## Records for this exercise
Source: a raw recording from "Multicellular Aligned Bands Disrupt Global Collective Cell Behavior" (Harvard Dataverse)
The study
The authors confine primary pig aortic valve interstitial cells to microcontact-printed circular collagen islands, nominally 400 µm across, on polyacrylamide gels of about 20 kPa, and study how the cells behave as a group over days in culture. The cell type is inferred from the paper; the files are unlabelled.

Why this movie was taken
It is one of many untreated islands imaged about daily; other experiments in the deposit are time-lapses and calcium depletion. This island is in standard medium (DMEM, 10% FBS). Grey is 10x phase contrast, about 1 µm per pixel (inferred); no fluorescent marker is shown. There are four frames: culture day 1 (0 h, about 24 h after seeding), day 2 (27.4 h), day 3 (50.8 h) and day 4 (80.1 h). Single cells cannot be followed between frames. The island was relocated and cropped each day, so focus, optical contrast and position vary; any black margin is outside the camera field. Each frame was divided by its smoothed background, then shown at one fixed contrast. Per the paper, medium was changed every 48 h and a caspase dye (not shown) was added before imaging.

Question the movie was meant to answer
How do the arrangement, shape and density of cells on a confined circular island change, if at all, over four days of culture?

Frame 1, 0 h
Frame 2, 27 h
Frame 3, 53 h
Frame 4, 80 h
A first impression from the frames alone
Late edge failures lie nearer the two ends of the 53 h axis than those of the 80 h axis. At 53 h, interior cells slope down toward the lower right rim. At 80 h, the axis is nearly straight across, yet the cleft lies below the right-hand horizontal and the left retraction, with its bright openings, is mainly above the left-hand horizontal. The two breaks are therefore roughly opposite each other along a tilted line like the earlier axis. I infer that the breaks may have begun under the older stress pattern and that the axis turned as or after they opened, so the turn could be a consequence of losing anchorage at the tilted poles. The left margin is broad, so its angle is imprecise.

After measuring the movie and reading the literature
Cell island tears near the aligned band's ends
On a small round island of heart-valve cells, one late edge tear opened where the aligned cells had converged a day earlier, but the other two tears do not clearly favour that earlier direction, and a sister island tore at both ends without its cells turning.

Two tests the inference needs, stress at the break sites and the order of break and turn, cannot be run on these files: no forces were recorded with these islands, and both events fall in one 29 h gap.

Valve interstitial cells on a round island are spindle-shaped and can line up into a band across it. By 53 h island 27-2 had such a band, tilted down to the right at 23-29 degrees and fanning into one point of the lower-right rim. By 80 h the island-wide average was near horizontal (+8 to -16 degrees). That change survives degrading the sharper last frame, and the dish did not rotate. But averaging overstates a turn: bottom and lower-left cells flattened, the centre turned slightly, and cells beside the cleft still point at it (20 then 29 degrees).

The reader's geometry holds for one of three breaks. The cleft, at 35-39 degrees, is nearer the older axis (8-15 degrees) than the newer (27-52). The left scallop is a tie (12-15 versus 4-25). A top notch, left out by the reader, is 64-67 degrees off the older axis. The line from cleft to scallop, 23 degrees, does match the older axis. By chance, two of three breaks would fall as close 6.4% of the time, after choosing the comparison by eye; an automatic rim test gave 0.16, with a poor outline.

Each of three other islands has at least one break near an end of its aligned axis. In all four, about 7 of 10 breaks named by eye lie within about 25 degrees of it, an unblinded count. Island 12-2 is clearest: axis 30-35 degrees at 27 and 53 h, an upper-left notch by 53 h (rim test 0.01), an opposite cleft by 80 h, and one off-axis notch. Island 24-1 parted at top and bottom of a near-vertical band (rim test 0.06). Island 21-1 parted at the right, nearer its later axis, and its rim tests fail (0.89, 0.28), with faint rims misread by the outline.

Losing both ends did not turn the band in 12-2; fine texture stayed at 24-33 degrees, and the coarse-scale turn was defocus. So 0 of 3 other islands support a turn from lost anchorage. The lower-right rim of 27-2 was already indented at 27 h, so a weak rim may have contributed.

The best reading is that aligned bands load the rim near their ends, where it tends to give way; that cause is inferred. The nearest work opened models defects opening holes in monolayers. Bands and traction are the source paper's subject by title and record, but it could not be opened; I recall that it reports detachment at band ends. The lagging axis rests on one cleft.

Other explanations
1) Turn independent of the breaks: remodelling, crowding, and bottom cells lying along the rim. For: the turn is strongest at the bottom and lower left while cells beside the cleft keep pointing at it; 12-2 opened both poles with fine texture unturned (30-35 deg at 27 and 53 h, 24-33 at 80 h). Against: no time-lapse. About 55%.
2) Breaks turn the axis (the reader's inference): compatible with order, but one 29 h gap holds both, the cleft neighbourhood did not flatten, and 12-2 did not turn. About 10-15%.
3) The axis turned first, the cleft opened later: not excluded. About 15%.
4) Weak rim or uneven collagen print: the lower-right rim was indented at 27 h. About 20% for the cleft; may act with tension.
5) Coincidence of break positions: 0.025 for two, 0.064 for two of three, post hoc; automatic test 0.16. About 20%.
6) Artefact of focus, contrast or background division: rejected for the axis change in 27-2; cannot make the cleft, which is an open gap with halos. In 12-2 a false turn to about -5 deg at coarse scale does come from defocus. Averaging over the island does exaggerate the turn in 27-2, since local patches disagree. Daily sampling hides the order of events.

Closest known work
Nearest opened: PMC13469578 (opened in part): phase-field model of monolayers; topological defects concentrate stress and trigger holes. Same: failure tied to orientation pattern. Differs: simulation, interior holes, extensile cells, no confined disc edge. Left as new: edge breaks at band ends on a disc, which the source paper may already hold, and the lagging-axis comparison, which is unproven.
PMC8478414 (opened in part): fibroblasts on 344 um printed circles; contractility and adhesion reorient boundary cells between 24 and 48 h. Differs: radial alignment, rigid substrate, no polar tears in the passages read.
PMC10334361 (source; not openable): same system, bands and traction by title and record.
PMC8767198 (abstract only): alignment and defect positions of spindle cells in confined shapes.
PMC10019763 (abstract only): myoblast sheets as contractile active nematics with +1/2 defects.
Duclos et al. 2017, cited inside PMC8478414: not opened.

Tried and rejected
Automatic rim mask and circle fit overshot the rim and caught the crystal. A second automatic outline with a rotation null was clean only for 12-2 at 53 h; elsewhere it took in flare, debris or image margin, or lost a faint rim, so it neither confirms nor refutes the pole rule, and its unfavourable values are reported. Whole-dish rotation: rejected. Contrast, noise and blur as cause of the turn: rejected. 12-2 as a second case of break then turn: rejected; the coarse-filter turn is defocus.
==
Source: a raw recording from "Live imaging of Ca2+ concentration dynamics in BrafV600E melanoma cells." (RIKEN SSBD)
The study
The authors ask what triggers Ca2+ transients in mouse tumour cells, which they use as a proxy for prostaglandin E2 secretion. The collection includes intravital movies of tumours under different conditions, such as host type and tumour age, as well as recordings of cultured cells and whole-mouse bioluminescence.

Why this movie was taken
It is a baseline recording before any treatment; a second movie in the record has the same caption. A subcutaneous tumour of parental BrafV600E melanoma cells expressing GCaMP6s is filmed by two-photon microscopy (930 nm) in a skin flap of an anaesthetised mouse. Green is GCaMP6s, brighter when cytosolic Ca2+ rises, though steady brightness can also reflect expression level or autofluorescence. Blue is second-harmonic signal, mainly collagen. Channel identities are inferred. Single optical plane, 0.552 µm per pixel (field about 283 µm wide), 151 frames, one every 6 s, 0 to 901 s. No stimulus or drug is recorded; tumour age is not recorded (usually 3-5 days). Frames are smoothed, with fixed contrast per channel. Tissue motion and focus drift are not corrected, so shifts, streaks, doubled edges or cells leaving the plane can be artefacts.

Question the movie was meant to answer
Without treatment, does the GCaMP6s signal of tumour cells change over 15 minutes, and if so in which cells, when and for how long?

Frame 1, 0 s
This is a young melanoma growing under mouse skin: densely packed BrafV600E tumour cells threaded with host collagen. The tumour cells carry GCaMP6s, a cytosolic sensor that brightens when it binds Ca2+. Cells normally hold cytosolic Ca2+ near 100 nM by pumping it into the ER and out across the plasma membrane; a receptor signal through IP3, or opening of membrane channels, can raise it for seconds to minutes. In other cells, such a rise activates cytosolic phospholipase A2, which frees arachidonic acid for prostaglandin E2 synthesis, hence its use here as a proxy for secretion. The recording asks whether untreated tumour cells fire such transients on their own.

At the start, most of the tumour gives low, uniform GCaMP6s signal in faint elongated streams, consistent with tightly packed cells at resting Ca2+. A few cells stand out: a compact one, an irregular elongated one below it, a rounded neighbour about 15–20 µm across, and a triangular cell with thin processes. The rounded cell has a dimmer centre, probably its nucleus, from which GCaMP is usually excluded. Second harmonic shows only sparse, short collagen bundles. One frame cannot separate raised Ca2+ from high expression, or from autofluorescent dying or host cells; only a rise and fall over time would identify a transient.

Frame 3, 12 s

## Task details
Whenever the word "circular" appears in a line of the listing, copy out that line.

## Answer below
The authors confine primary pig aortic valve interstitial cells to microcontact-printed circular collagen islands, nominally 400 µm across, on polyacrylamide gels of about 20 kPa, and study how the cells behave as a group over days in culture. The cell type is inferred from the paper; the files are unlabelled.
How do the arrangement, shape and density of cells on a confined circular island change, if at all, over four days of culture?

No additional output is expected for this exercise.